Large UK Biobank analysis links multiple liver health measures to risk of several neurodegenerative diseases, with strong associations for vascular and all-cause dementias but only modest, limited associations (3 factors) for Parkinson's disease.

The study supplies population-level evidence that liver dysfunction modestly correlates with PD risk and highlights liver-related biomarkers that merit mechanistic and translational follow-up, but it is observational and does not provide causal pathways or immediate therapeutic targets for…

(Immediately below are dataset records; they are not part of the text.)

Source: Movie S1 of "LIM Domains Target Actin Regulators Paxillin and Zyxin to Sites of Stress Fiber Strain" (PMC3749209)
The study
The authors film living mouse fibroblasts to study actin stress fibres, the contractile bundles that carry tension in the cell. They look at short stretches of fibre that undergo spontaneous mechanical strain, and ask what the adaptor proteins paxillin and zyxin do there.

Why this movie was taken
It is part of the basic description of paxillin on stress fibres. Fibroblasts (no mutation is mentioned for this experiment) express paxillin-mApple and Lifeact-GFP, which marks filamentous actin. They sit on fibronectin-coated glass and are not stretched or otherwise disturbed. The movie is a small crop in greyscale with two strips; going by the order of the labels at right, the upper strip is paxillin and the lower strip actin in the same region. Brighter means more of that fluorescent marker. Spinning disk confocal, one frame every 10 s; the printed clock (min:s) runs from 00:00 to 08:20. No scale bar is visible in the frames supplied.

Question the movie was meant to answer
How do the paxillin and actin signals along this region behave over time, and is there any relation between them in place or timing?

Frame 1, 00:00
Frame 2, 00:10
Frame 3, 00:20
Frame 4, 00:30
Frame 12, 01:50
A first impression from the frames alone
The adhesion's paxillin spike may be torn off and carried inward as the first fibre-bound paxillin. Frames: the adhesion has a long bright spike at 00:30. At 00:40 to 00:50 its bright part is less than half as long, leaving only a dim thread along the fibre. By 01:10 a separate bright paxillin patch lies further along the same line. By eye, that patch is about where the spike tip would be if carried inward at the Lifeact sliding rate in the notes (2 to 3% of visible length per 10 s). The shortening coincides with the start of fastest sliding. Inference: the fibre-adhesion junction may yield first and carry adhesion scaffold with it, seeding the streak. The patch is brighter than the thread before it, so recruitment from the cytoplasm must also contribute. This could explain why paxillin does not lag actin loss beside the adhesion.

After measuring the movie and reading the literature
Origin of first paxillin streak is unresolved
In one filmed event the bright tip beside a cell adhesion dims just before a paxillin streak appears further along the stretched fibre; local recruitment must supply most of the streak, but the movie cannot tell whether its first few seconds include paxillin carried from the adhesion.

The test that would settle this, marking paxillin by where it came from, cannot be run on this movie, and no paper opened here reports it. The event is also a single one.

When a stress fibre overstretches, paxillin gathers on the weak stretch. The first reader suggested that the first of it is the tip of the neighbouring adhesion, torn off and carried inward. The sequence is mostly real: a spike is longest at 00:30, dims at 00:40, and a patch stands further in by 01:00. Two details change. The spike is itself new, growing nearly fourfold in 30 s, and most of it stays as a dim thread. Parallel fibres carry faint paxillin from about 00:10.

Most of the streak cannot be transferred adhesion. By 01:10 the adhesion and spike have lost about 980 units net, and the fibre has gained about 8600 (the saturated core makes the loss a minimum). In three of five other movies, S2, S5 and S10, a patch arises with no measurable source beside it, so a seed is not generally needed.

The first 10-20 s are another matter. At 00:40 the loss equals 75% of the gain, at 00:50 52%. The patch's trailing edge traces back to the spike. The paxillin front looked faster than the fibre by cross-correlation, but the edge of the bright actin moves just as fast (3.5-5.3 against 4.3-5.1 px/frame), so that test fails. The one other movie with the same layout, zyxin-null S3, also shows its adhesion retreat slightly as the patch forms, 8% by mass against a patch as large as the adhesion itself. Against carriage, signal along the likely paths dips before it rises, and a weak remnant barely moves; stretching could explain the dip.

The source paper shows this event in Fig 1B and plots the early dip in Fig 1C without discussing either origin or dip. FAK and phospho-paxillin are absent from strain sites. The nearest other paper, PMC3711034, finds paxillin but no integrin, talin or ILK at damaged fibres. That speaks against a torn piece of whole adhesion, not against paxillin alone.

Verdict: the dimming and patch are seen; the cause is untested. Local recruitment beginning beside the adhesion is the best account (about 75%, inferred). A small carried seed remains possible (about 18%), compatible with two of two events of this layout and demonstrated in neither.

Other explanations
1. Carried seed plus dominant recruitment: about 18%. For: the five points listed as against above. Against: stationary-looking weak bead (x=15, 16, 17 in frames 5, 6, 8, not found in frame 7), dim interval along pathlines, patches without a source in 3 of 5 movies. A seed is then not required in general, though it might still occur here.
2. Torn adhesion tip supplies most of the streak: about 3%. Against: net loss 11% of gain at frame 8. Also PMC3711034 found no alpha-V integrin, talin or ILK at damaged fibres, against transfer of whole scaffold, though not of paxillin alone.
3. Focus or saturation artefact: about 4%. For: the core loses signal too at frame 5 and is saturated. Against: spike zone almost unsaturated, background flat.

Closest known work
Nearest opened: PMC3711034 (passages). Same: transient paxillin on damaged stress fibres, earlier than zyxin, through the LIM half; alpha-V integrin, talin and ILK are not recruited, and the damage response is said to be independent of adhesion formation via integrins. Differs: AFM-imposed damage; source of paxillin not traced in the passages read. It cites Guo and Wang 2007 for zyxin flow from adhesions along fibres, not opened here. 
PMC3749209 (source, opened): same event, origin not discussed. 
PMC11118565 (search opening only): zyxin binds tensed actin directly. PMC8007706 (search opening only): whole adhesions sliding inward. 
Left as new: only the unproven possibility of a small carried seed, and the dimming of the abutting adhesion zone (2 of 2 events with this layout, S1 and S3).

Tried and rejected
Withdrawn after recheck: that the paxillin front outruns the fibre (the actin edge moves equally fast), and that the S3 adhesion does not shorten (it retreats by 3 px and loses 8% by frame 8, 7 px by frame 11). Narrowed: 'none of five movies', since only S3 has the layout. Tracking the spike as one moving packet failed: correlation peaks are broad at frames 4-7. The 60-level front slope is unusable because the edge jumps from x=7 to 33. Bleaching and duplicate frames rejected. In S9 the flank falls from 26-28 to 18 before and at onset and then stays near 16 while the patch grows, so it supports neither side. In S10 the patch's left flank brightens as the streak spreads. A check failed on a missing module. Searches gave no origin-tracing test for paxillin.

OBJECTIVE: Neurodegenerative diseases (NDDs) are incurable disorders with diverse etiologies; emerging evidence links liver health to NDDs' risk, yet no clinical systematic investigation exists. METHODS: We examined liver health (assessed via 6 blood biochemistry, 21 hepatokines, 2 imaging markers, 8 liver diseases) and its link to NDDs. The NDDs encompassed Alzheimer's disease (AD), frontotemporal dementia (FTD), unspecified dementia, vascular dementia (VaD), all-cause dementia (ACD), Parkinson's disease (PD), multiple system atrophy (MSA), progressive supranuclear palsy (PSP), all-cause parkinsonism, dystonia (DYT), and motor neuron disease (MND). Cox regression analysis was employed across four models, and distinct discriminative models were further constructed for each NDDs. RESULTS: Analysis of 502,163 participants in the UK Biobank revealed disease-specific associations between the liver health and NDDs. The highest number of significant liver-related factors, across at least three analysis models, was observed for VaD with 13 factors, followed by ACD with 10 factors, unspecified dementia with 9 factors, and AD with 7 factors. For non-dementia related NDDs, fewer associations were detected: 3 factors for PD, 3 for all-cause parkinsonism, 2 for DYT, and single factors for MSA, PSP, and MND. Ten significant-liver-factor-based models (beyond FTD) demonstrated a strong discriminative ability for NDDs incidence, especially dementia-related outcomes. The 5-year and 10-year AUC values were as follows: 0.781/0.834 for AD; 0.907/0.888 for VaD; 0.799/0.857 for unspecified dementia; 0.808/0.834 for ACD. CONCLUSION: These findings firmly establish liver health as a potential target for the evaluation of NDDs' risk and our results suggest that interventions designed to safeguard liver might represent a preventive strategy against neurodegeneration.